Hoogspringen
Een populaire atletieksport is hoogspringen. Hoogspringen is sinds 1896 een Olympische sport en er worden ook Europese en Wereldkampioenschappen voor georganiseerd. Een flexibele lat wordt geplaatst op twee pilaren waar je vervolgens overheen moet springen. Dit wordt gedaan met verschillende technieken die speciaal ontwikkeld zijn om zo hoog mogelijk te kunnen springen. Hoogspringen heeft niet veel regels, echter kan de techniek wel lastig zijn om goed onder de knie te krijgen. Je moet met één been afzetten, anders wordt de sprong afgekeurd en moet je opnieuw beginnen.

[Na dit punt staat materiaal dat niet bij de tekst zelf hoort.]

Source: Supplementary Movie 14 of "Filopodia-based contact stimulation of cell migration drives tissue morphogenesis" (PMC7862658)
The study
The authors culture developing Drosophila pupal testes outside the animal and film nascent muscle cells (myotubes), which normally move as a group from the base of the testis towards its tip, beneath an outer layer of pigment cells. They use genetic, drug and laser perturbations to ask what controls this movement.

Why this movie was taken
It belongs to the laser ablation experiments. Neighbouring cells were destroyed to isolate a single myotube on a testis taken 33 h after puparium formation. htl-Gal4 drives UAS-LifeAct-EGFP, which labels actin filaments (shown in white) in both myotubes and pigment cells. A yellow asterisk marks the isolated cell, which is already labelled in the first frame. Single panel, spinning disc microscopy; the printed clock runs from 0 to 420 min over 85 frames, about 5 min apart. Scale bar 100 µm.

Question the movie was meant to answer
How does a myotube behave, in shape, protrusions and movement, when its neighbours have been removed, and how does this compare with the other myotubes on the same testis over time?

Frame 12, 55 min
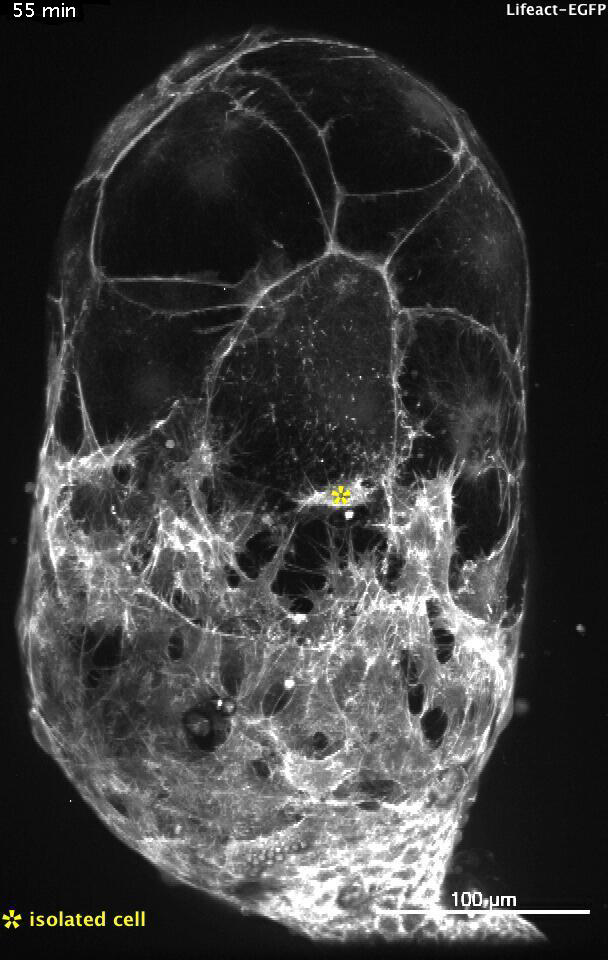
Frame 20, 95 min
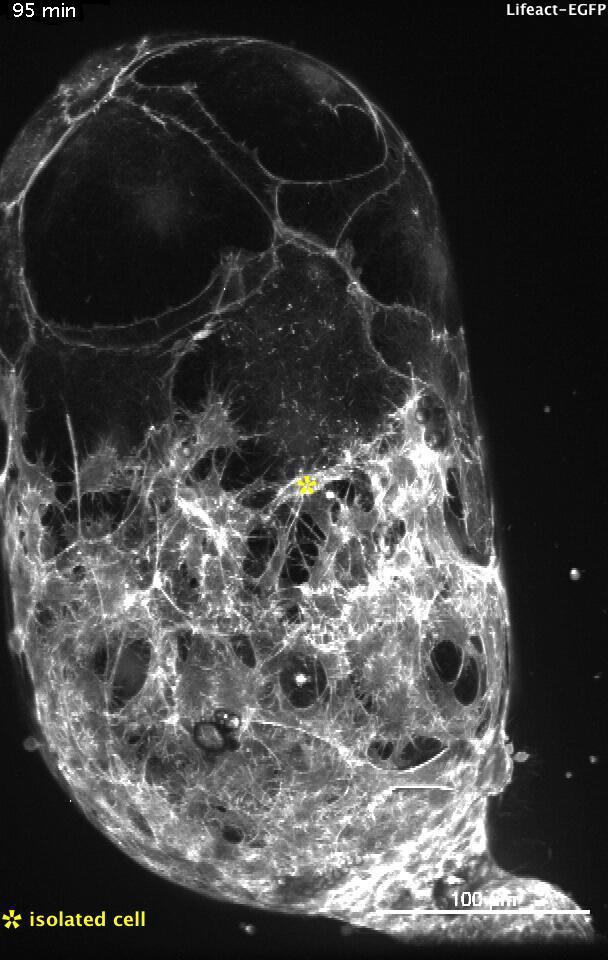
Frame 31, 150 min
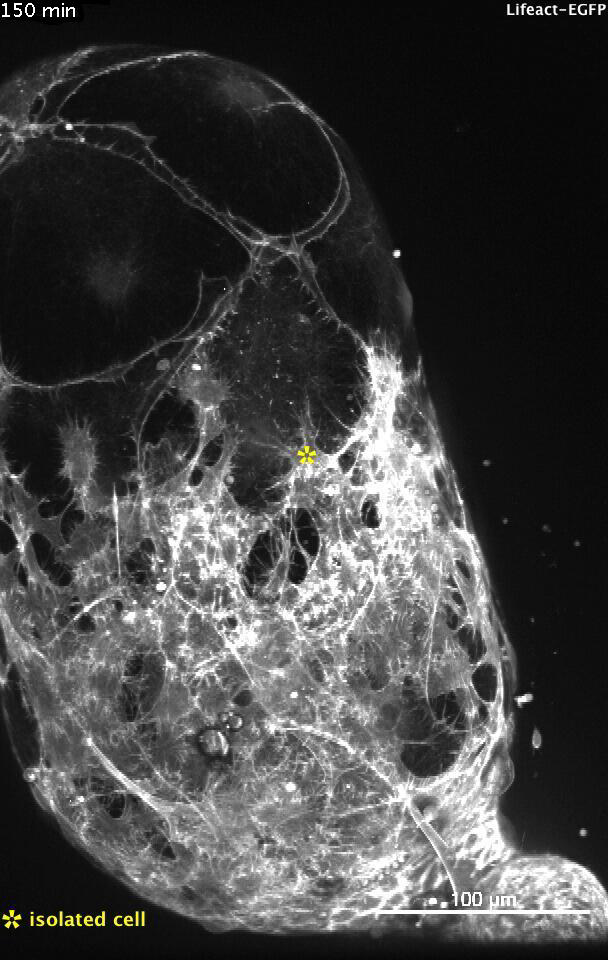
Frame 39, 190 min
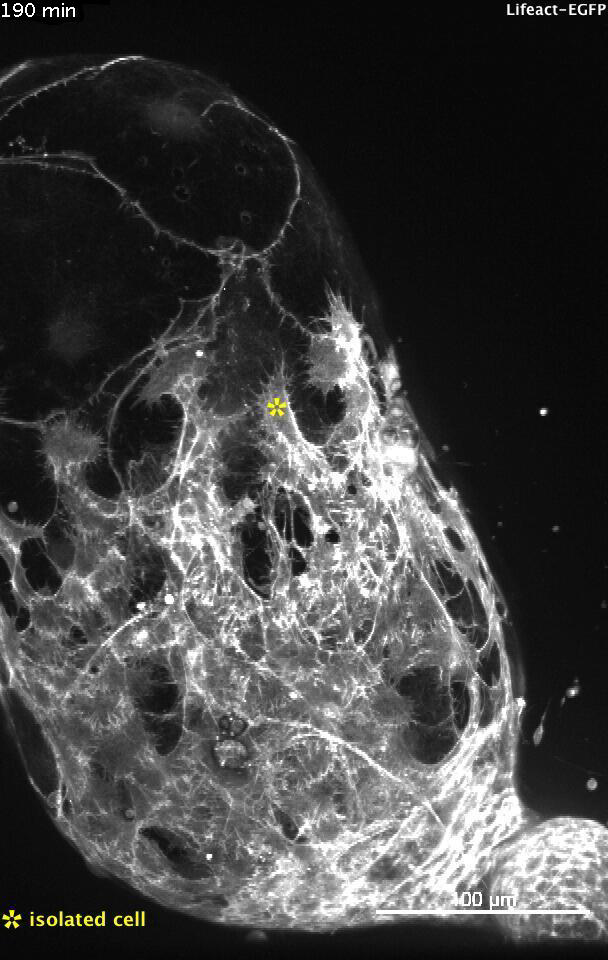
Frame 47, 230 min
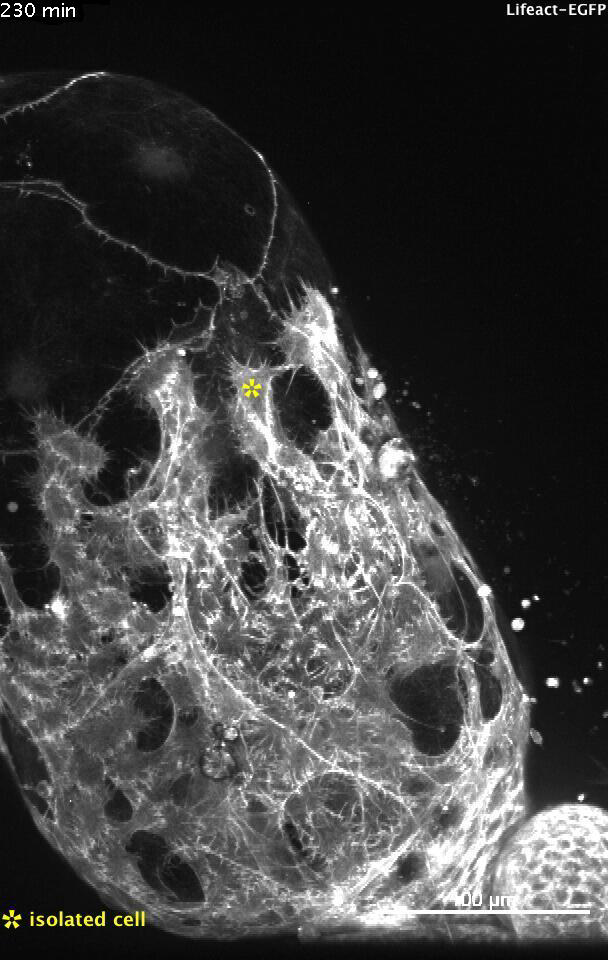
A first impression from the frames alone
A non-isolated leader advances while attached by only a narrow stalk. Seen: from about 70-105 min a rounded, spiky myotube projects ahead of the sheet on a thin neck, with spikes over much of its perimeter, and it moves on toward the tip to about 190 min. The marked cell, touched by thin strands over the same early interval, hardly advances. Inference: broad contact may not be needed to keep moving; one persistent rear attachment, or memory of earlier polarity, might suffice. This is an internal comparison that complicates a simple contact-area rule.

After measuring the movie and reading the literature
A stalked front cell advances, but unsteadily
In one cultured fly testis, one spiky front muscle cell moved about 54 µm towards the tip while joined to the others by a thinned bridge, but it slowed about fourfold when the bridge was narrowest, so the movie does not show that a small contact works as well as a large one.

The tests that would decide the interpretation could not be run: the stalk is never cut and there is no membrane or N-cadherin label. The one test possible here, speed against stalk width, came out against the first reader.

The observation holds for 1 cell in 1 testis. Left of the marked cell a rounded, spiky myotube runs ahead of the sheet. Its bridge is wide or double until about 100 min and a clear stalk from about 105 to 180 min. At a middle threshold the stalk is 6-11 µm in 15 of 16 frames, beside a body of 17-28 µm; a loose threshold gives 7-24 µm, because faint strands join.

The advance is not drift. Landmarks move against it, and correction raises it from 38 to 54 µm over 70-190 min. The mean, 0.43 µm/min, is near the published wild-type mean.

But it is not steady. In successive 25 min blocks the cell moves at 0.54, 0.64, 0.15, 0.58 and 0.34 µm/min. The slow block, 115-140 min, has the thinnest stalk and appears in every reference frame. Speed and width correlate at the middle threshold (Spearman 0.83) but weakly at the loose one (0.42), from five independent blocks and one event. A graded contact effect, a taut stalk and a chance pause all fit. The claim that narrow contact is as good as broad contact is therefore not supported; that the cell made net progress on a narrow visible attachment is.

The contrast with the marked cell is brief. It makes no measurable advance at 70-100 min, then reaches 0.62 µm/min at 140-190 min, and over the whole window its raw displacement nearly equals the leader's. It also lay beside a fresh wound.

Elsewhere, 2 of 4 movies opened show one necked front unit each, the Movie 12 case being weak. I first contrasted these with the isolated pair of Movie 15. On measuring it, the pair crept about 14 µm tipward in 190 min, much like one nearby front cell, so I withdraw that contrast.

The paper does not single out this leader in Fig. 5, and neither its text nor its Fig. 8 model states a contact-area rule. Its N-cadherin knockdown cells, with more free edge, travel as far as normal, so net progress with little contact is expected. In neural crest, transient contacts already restore directed movement in part, and simulated chains run on filopodial contact. What is left as new is one measured example. I judge it a new case of a known kind, of modest interest.

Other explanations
Drift or roll makes the movement: rejected, correction increases the advance; under 5%.
Contact extent does matter, in a graded way: fits the slow spell (1 event, rho 0.83 mid but weak at loose threshold); about 30%.
Slow spell is tension from a taut stalk, or chance pausing: about 55% together; cannot be told apart here.
Polarity memory without contact: not tested, as the stalk never breaks; the paper says isolated cells stop at once; about 10%.
Hidden contact above or below, or guidance along the pigment-cell edge reached from about 150 min, when speed recovers: about 30% as a contributor.
Marked-cell comparison is confounded by the fresh wound and recent first contact: about 70%.

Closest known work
PMC7862658 (source, opened): contact needed for direction, and more free edge does not shorten migration. Different: no single stalked leader measured.
PMC2913244 (opened by passages): neural crest cells with only transient contacts partly recover directed movement, less well than cells with permanent contact; clusters of two or three move as well as large ones. Nearest to the idea of limited contact sufficing; different cells, chemoattractant assay, no stalk.
PMC3367809 (opened by passages): simulated chains persist when leaders keep filopodial contact and break down when it is lost.
PMC5769643 (opened by passages): testis myotubes migrate as an N-cadherin-linked network; no stalk analysis in those passages.
PMC11898445 (abstract only): mir-276a and Heartless in testis myotubes.
Left as new: one measured example of a stalked testis myotube, with a slow spell at the thinnest stalk.

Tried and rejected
Withdrawn from my first version: that the isolated pair in Movie 15 does not advance while sheet cells do. Measured, the pair moves 30 px, about 14 µm, tipward at 65-255 min, and one right front cell 28 px, about 13 µm, at 105-255 min, so that contrast fails in image coordinates; the debris used as a landmark moves too. Withdrawn with it: that connection to the sheet, rather than amount of contact, sets persistence.
Also withdrawn: 'normal speed on the stalk' as a steady rate, because of the 115-140 min slow block.
Automatic template tracking drifted by tens of pixels, so landmarks were placed by eye. One script failed on a missing asterisk in frame 26 and was rerun. Ring coverage rejected as a contact measure: counts the cell's own body, filopodia and asterisk. Slower left stalked cell: dropped, reference-dependent.

Welke techniek wordt gebruik in het hoogspringen
De meest gebruikte techniek bij het hoogspringen in de fosburyflop. Met deze techniek kom je aanrennen en maak je de laatst passen in een boog, zodat je schuin voor de lat komt te staan. Vervolgens zet je jezelf af en ga je met je hoofd als eerste over de lat. Je rug is naar beneden gericht en zo hol mogelijk gemaakt. Je hoofd en benen zorgen dat als punt van zwaartekracht, welke dus lager ligt dan de hoogte die je met deze techniek kunt springen. Een andere techniek is de rolsprong, welke vroeger erg populair was maar nogal moeilijk is om te leren. De techniek om te hoogspringen die het eenvoudigste is om te leren is de Schotse sprong. Deze wordt echter nog maar nauwelijks gebruikt, aangezien je er veel meer minder hoog mee kunt springen dan met de fosburyflop.